Opium gives De Quincey special access to a distinctive dream world. De Quincey sees himself first and foremost as a scholar. An opium-eater who talks of oxen will dream of oxen, he writes. A philosopher, however, will dream of the phantasmagoria of humanity. Nothing that is human is foreign to him, he quotes. Under opium’s influence, the subtly of De Quincey’s thinking and the force of his intellect express their full strength. De Quincey inclinations are in concert with the Romantic idea of life as an organic, ungovernable power, a force that defies form and telos. The pleasures of opium chimed with what De Quincey would have been encountering with Wordsworth, Coleridge, and the poets’ reading of the German idealists. This is what elevated his experience of opium above the experience of “amateurs.”
Opium intensified his aesthetic experience. It also evacuated the power of his will. De Quincey's dream world illuminated as much as it deformed. He is aware alongside the diminishing pleasures, opium delivers an accumulation of pains. De Quincey is addicted, but he does not know he is addicted. The notion does not yet exist. To assert his own agency against the effects of the drug he deploys his assiduous intellect and records. It is true—he does not tell us that he lives an itinerant life in debt, that he is burdened with social and literary aspirations, that he occasionally engages prostitutes, or is unable to attend his most basic needs. He does, however, tell us he lives in torment—a powerlessness that mercilessly divides body and mind:
—I shall not afterwards allude to this part of the case: it is one, however, which the opium-eater will find, in the end, as oppressive and tormenting as any other, from the sense of incapacity and feebleness, from the direct embarrassments incident to the neglect or procrastination of each day’s appropriate duties, and from the remorse which must often exasperate the stings of these evils to a reflective and conscientious mind. The opium-eater loses none of his moral sensibilities, or aspirations: he wishes and longs, as earnestly as ever, to realize what he believes possible, and feels to be exacted by duty; but his intellectual apprehension of what is possible infinitely outruns his power, not of execution only, but even of power to attempt. He lies under the weight of incubus and night-mare: he lies in sight of all that he would fain perform, just as a man forcibly confined to his bed by the mortal languor of a relaxing disease, who is compelled to witness injury or outrage offered to some object of his tenderest love: —he curses the spells which chain him down from motion:—he would lay down his life if he might but get up and walk; but he is powerless as an infant, and he cannot even attempt to rise.

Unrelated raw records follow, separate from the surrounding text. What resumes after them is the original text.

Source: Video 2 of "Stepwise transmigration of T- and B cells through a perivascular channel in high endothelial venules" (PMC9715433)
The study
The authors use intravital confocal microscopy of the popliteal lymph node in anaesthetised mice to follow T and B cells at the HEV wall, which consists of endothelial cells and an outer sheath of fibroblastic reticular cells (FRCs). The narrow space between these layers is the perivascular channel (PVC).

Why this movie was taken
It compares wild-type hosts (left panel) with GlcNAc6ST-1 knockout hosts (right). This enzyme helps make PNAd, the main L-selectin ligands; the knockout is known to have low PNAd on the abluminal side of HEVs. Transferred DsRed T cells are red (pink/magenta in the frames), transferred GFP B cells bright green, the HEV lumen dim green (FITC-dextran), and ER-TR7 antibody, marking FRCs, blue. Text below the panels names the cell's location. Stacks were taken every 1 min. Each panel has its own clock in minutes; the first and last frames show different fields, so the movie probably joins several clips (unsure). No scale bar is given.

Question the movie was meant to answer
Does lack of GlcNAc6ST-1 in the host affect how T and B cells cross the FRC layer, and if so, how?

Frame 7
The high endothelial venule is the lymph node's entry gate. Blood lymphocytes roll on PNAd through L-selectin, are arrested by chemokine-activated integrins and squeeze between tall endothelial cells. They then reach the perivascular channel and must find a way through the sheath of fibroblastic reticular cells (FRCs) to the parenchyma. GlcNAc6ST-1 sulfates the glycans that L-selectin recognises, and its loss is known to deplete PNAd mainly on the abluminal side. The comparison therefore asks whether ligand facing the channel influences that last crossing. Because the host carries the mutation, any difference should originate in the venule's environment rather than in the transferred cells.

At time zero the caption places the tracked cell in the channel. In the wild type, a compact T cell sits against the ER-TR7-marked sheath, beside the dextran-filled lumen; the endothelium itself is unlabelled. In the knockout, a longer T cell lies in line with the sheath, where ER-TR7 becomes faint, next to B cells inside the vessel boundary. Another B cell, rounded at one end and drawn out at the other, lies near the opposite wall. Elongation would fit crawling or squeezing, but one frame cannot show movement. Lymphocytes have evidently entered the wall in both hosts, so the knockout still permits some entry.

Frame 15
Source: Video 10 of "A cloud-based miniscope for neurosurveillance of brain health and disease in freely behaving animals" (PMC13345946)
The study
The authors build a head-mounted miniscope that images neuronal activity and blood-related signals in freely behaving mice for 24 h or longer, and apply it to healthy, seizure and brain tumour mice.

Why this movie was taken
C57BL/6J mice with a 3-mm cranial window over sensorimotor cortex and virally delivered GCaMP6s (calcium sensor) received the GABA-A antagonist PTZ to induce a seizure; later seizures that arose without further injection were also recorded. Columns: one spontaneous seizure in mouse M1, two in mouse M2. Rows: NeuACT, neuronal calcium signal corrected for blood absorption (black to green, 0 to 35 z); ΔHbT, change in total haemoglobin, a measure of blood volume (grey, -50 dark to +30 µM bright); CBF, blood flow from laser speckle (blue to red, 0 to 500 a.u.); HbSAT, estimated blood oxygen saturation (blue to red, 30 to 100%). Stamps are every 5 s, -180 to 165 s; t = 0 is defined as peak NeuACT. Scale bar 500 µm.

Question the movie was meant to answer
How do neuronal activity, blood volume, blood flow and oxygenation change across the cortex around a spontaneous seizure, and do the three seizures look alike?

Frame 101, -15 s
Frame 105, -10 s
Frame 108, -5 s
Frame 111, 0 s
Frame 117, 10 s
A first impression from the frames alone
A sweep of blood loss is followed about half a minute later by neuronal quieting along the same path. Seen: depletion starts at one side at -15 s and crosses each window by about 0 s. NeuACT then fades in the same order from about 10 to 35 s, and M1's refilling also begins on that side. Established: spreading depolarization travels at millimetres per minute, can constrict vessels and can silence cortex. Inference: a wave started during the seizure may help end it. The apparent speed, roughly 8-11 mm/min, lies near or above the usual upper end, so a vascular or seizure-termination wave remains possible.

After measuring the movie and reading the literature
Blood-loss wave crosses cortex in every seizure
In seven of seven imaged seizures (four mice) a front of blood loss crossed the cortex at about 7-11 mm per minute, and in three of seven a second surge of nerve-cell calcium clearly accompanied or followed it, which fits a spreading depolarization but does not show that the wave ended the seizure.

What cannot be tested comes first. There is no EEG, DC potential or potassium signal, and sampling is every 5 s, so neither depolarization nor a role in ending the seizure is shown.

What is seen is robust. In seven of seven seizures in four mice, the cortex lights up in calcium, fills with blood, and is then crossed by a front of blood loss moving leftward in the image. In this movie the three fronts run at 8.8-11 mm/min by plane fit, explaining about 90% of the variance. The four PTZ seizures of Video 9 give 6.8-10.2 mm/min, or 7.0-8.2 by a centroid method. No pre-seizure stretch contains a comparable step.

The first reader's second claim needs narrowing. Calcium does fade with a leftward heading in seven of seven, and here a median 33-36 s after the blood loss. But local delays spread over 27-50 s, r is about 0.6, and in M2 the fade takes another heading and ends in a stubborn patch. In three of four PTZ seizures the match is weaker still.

De Quincey's world closes in on him. His dream world turns nightmarish. Faces, “innumerable faces upturned to the heavens: faces imploring, wrathful, despairing” overtake his dreams. The humanity he sought turns against him. Whatever aloneness De Quincey experiences as an addict, he meets it again and again with language. He may be faceless, but he is not without words. Language has the power to preserve a self, however weak, however blind. The act of writing itself—and the many subsequent attempts he makes in later works to cohere the dreams and life that afflict him—became his best defense, perhaps his only defense, to resist opium’s irrepressible power. Opium governed his body. De Quincey governed his language. Now we understand that opium always had the upper hand. “Opium is the true hero of the tale,” he writes. “The object was to display the marvellous agency of opium, whether for pleasure or for pain: if that is done, the action of the piece has closed.” Perhaps he did too.